遠い将来の満足より、目先の利益が大きく見えてしまい、ついつい先送り行動に出てしまうものである。

(例:勉強をしたら生涯年収が上がること より 今日の楽しみ)

(例:カロリーを控えれば痩せること より 目の前のデザート)

 

→ 裏を返せば、先送り行動をさせないために、ご褒美は有効である。

ご褒美は、アウトプットよりインプットに! 

(例:テストでいい点をとったらご褒美 より 本を一冊読んだらご褒美 や 宿題をしたらご褒美 の方が、何をすべきか明確でよい。)

※ 小学生まではお金以外のご褒美がよい。中高生からはお金が効果的だが、金額の設定を間違わないこと。

※ 「勉強するのが楽しいという気持ちを失うのではないか?」という懸念は不要だが、モチベーションが高まっているときに下手にご褒美を与えるのは、かえって意欲をそぐこともある。

 

褒め育ては「よい?よくない?」

✖ 頭が良いことを褒めると意欲を失い、成績が低下する。

〇 努力を称賛すると意欲が上がる。

 

ゲームをすると暴力的に「なる?ならない?」

ロールプレイングゲームの中で暴力的な行為が行われていたとしても、それを学校や隣近所でやってやろうと考えるほど、子どもは愚かではない

(「ロックンロールを聞くと不良になる」という時代遅れの考えと同じ。)

1時間ゲームをやめさせたとしても、勉強時間は男子1.86分、女子2.70分増加するにすぎない。
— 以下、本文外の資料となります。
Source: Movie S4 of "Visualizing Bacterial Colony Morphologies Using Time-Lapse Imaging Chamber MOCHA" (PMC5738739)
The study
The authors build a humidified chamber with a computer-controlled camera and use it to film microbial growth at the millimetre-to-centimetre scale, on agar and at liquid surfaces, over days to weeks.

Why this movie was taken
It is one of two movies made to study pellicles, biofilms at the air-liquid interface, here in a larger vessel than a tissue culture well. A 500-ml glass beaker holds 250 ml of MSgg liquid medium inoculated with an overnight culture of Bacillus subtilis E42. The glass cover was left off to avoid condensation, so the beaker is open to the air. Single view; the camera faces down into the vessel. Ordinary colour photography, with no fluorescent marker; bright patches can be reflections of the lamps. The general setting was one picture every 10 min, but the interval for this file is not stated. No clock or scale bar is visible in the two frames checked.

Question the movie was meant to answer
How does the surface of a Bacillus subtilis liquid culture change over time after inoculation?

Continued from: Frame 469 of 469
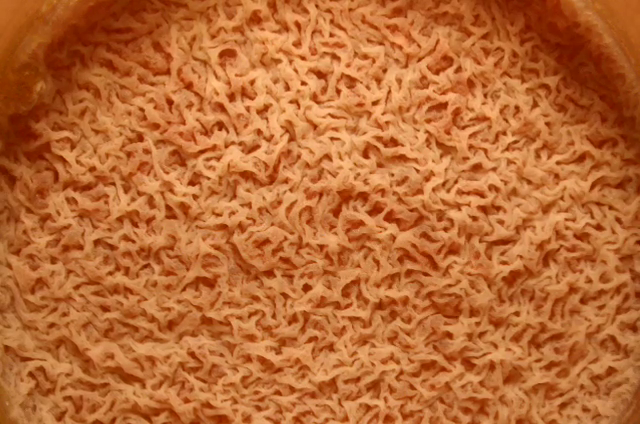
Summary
*Bacillus subtilis* grows in still liquid and, in other studies, swims toward oxygen at the surface, where some cells make exopolysaccharide, TasA fibres and the BslA coat, joining cells into a floating pellicle. Times assume 10 min per frame and are approximate, since the first frames were probably seconds apart.

The culture stayed clear for about 12 h, then clouded within about 2 h as suspended cells multiplied; clouding slowed sharply near 13.5 h. The surface still flowed at 18 h, when a gnat swung freely, but locked at about 19-20 h, when gnat, flecks and a lacy patch stopped rearranging together; a weak film had probably connected. This layer then stretched outward from the middle, faster with time. Between about 44 and 47 h a paler, smoother layer with a scalloped front replaced the flecked film out to the glass. Ridges appeared across this layer within about an hour near 50 h and joined into a network by 57 h, as expected when a growing sheet is confined by glass. Until about 67 h the folds rose while the network spread outward; then both slowed until the end, near 78 h.

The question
The movie answers this largely. It clearly shows the visible sequence: bare liquid (frame 1), clouded culture with a fluid surface (82-112), surface locking (113-118), outward stretching (155-264), replacement by a paler layer (262-283), widespread buckling (295-345), and deepening, slowly spreading folds (345-469). The wrinkled pellicle is unmistakable.

The first connected film is inferred from drifting flecks and insects that stop together, not seen directly. The movie cannot show matrix genes, oxygen, motility or cell death. The timing is uncertain because the interval is unstated, although wrinkling near 50 h matches 49 ± 12 h for strain NCIB 3610 in MSgg at 23 °C [PMC6499031]. The companion well movie also ends in a whole-surface wrinkled film, but one open beaker with insects and possible contaminants gives little measure of reproducibility.

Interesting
1. Surface material moved from centre to wall for a day before the sheet buckled, ending when a paler layer swept out the older one (155-283). Surfactin-driven spreading, in-plane growth or convection could drive it. The movement is certain, the cause is not. Compare a surfactin-deficient *srfAA* mutant with wild type, tracking floating beads at controlled temperature.

2. Ridges arose within about an hour, in many orientations and with nearly constant spacing (295-345), suggesting growth stress throughout the sheet; yet folds later kept spreading toward the glass, so confinement is incomplete. I am fairly confident in the pattern, less in the mechanism. Cut young films free of the glass, image dead-cell dyes before buckling, and compare *eps* and *tasA* mutants.

3. Valleys, but not ridges, reddened late (345-469). This could be iron-bound pulcherrimin, perhaps limiting available iron in the old film. My confidence is low, because deeper, shadowed valleys would also look redder. Use a colour standard, vary iron, and test *yvmC* or *cypX* mutants with pigment extraction.

(2時間以上は負の影響があるので、1時間程度の息抜きはOK)

 

幼児教育は効果が「ある?ない?」

人的資本への投資は、子どもが小さいうちの方が収益率(将来の収入)は高い。

人生の成功において極めて重要なことは、誠実さ・忍耐強さ・社交性・好奇心・自制心・やり抜く力などを人から学び、獲得することである。

特に「自制心」「やり抜く力」は、人生のかなり長い期間にわたって、計り知れない価値をもたらす。

自制心・・・計画・記録・達成度を自分で管理することで鍛えることができる。

やり抜く力・・・「能力は努力によって後天的に伸ばすことができる」というメッセージを、親や教師から定期的に伝えるとよい。

 

少人数学級は学力を上昇させる効果が「ある?ない?」

35人学級では効果なし。

20人学級は、貧困世帯には効果が大きいが、費用対効果は低い。

 

いい先生を数字で測ることは「できる?できない?」

「いい先生とは、他の集団と比較して高い点数をとれる先生ではない。

過去のその子と比較して、昨日より今日、今日より明日と伸ばしてやれる先生がいい先生である。」

 

まとめ

モチベーションが上がっているときにはご褒美は逆効果だが、下がっているときには効果がある。

幼児教育は学習面より、「自制心」や「やり抜く力」をつける方が長い期間において効果が高い。

学力の向上=生涯年収のアップ=人生の成功と仮定すると、昨日より今日、今日より明日と子どもを伸ばすことができる先生がいい先生である。

どういう学校に行っているかと同じく、どういう親のもとに生まれ、育てられたかということが学力に与える影響は大きい。」

「遺伝や家庭など、子ども自身にどうしようもできない問題を解決できるポテンシャルをもつのは教員である。」

教育経済学はあくまでも規則性なので、目の前の子どもにその方法が合うかどうかは別問題ですが、親や教員が子どもにできることがまだまだたくさんあると知っただけでも、この本を読む価値がありました。

 

☆ご褒美について・・・中学生の子どもに「テストで100番以内に入ったら5000円もらえる」「一日1時間勉強した日は100円もらえる」「10時までに課題が終わった日は100円もらえる」どれがいいか、聞いてみました。

答えは「どれが得か、よく分からない!」でした。

選択肢が3つあるのが悪いのか、それとも100円という設定がせこいのが悪いのでしょうか・・・。

私だったら、1時間かけて10時までに課題を終わらせて毎日200円ずつで毎月6000円、テストで100番に入って5000円の、全てを手に入れようとするんですけどね・・・。